ABOUT THIS EXERCISE:
Please copy the records exactly as they appear, with all pictures left out.

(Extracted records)

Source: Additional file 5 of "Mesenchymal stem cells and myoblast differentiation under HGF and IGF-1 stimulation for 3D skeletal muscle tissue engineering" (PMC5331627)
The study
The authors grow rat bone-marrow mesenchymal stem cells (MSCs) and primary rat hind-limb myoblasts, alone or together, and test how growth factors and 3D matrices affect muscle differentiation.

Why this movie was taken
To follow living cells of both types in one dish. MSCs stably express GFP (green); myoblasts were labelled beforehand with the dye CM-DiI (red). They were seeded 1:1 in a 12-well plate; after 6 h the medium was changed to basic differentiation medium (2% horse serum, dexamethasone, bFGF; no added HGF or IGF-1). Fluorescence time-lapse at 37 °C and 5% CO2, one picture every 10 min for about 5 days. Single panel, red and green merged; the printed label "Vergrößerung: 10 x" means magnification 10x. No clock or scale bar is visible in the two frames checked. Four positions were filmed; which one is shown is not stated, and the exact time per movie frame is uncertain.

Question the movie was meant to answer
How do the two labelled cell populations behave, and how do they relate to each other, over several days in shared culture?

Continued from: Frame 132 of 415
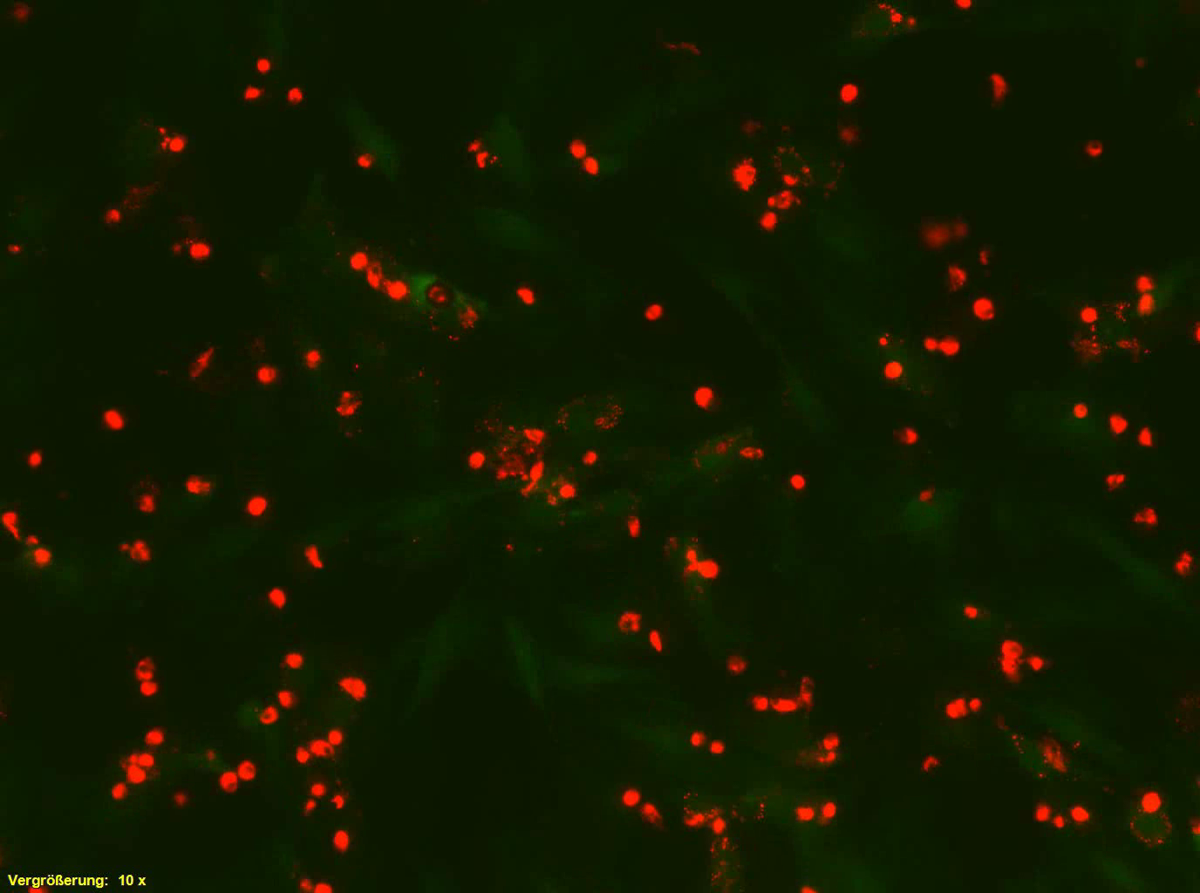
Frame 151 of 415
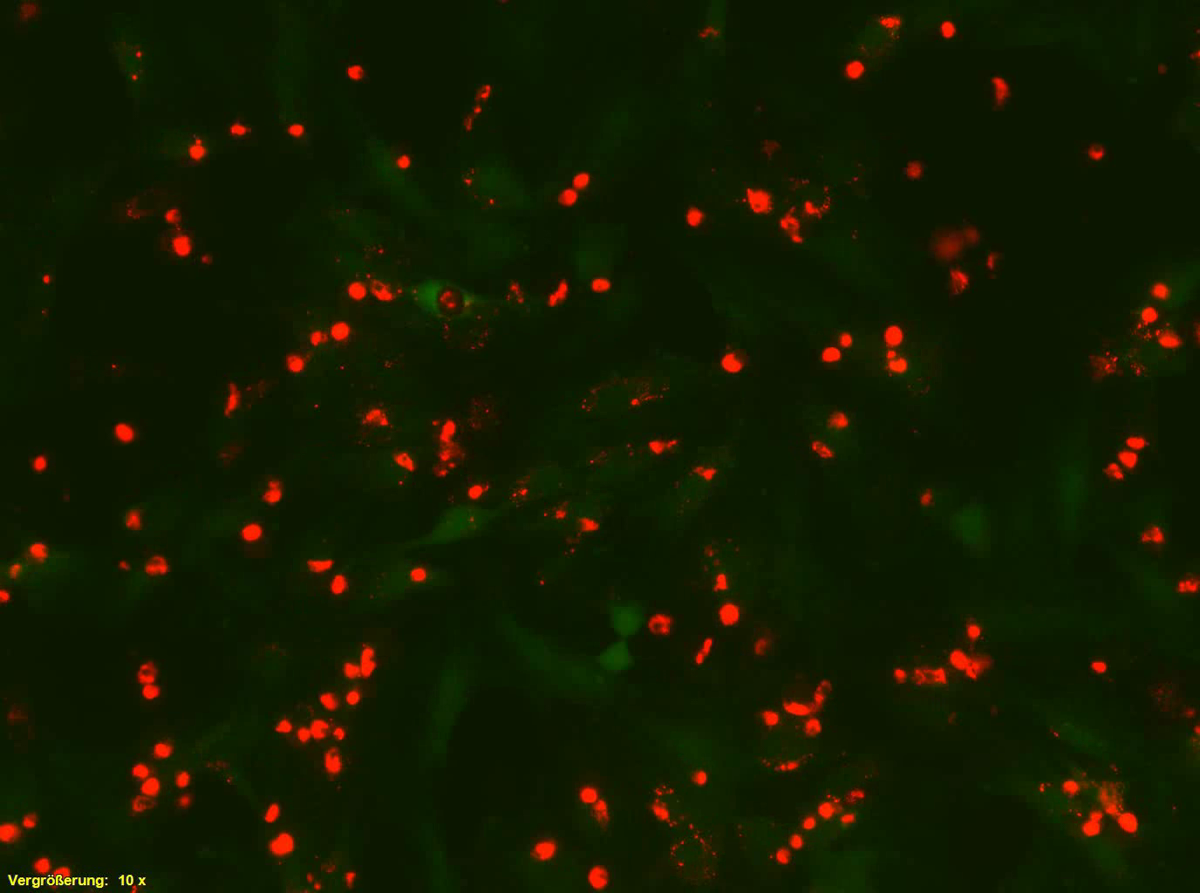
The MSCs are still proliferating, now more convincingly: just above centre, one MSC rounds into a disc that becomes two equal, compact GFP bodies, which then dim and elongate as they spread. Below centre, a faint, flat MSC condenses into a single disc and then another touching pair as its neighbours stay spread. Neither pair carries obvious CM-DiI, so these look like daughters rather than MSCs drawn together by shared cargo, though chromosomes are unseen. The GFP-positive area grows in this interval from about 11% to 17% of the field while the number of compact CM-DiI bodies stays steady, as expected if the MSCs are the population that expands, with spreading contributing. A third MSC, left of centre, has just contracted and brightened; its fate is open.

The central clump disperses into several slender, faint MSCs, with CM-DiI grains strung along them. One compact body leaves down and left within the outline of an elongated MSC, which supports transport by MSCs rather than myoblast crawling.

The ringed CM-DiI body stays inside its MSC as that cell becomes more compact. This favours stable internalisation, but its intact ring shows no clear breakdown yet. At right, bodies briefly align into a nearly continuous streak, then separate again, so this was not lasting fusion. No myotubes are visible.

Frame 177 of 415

OUTPUT BELOW:
Source: Additional file 5 of "Mesenchymal stem cells and myoblast differentiation under HGF and IGF-1 stimulation for 3D skeletal muscle tissue engineering" (PMC5331627)
The study
The authors grow rat bone-marrow mesenchymal stem cells (MSCs) and primary rat hind-limb myoblasts, alone or together, and test how growth factors and 3D matrices affect muscle differentiation.

Why this movie was taken
To follow living cells of both types in one dish. MSCs stably express GFP (green); myoblasts were labelled beforehand with the dye CM-DiI (red). They were seeded 1:1 in a 12-well plate; after 6 h the medium was changed to basic differentiation medium (2% horse serum, dexamethasone, bFGF; no added HGF or IGF-1). Fluorescence time-lapse at 37 °C and 5% CO2, one picture every 10 min for about 5 days. Single panel, red and green merged; the printed label "Vergrößerung: 10 x" means magnification 10x. No clock or scale bar is visible in the two frames checked. Four positions were filmed; which one is shown is not stated, and the exact time per movie frame is uncertain.

Question the movie was meant to answer
How do the two labelled cell populations behave, and how do they relate to each other, over several days in shared culture?

Continued from: Frame 132 of 415
Frame 151 of 415
The MSCs are still proliferating, now more convincingly: just above centre, one MSC rounds into a disc that becomes two equal, compact GFP bodies, which then dim and elongate as they spread. Below centre, a faint, flat MSC condenses into a single disc and then another touching pair as its neighbours stay spread. Neither pair carries obvious CM-DiI, so these look like daughters rather than MSCs drawn together by shared cargo, though chromosomes are unseen. The GFP-positive area grows in this interval from about 11% to 17% of the field while the number of compact CM-DiI bodies stays steady, as expected if the MSCs are the population that expands, with spreading contributing. A third MSC, left of centre, has just contracted and brightened; its fate is open.

The central clump disperses into several slender, faint MSCs, with CM-DiI grains strung along them. One compact body leaves down and left within the outline of an elongated MSC, which supports transport by MSCs rather than myoblast crawling.

The ringed CM-DiI body stays inside its MSC as that cell becomes more compact. This favours stable internalisation, but its intact ring shows no clear breakdown yet. At right, bodies briefly align into a nearly continuous streak, then separate again, so this was not lasting fusion. No myotubes are visible.

Frame 177 of 415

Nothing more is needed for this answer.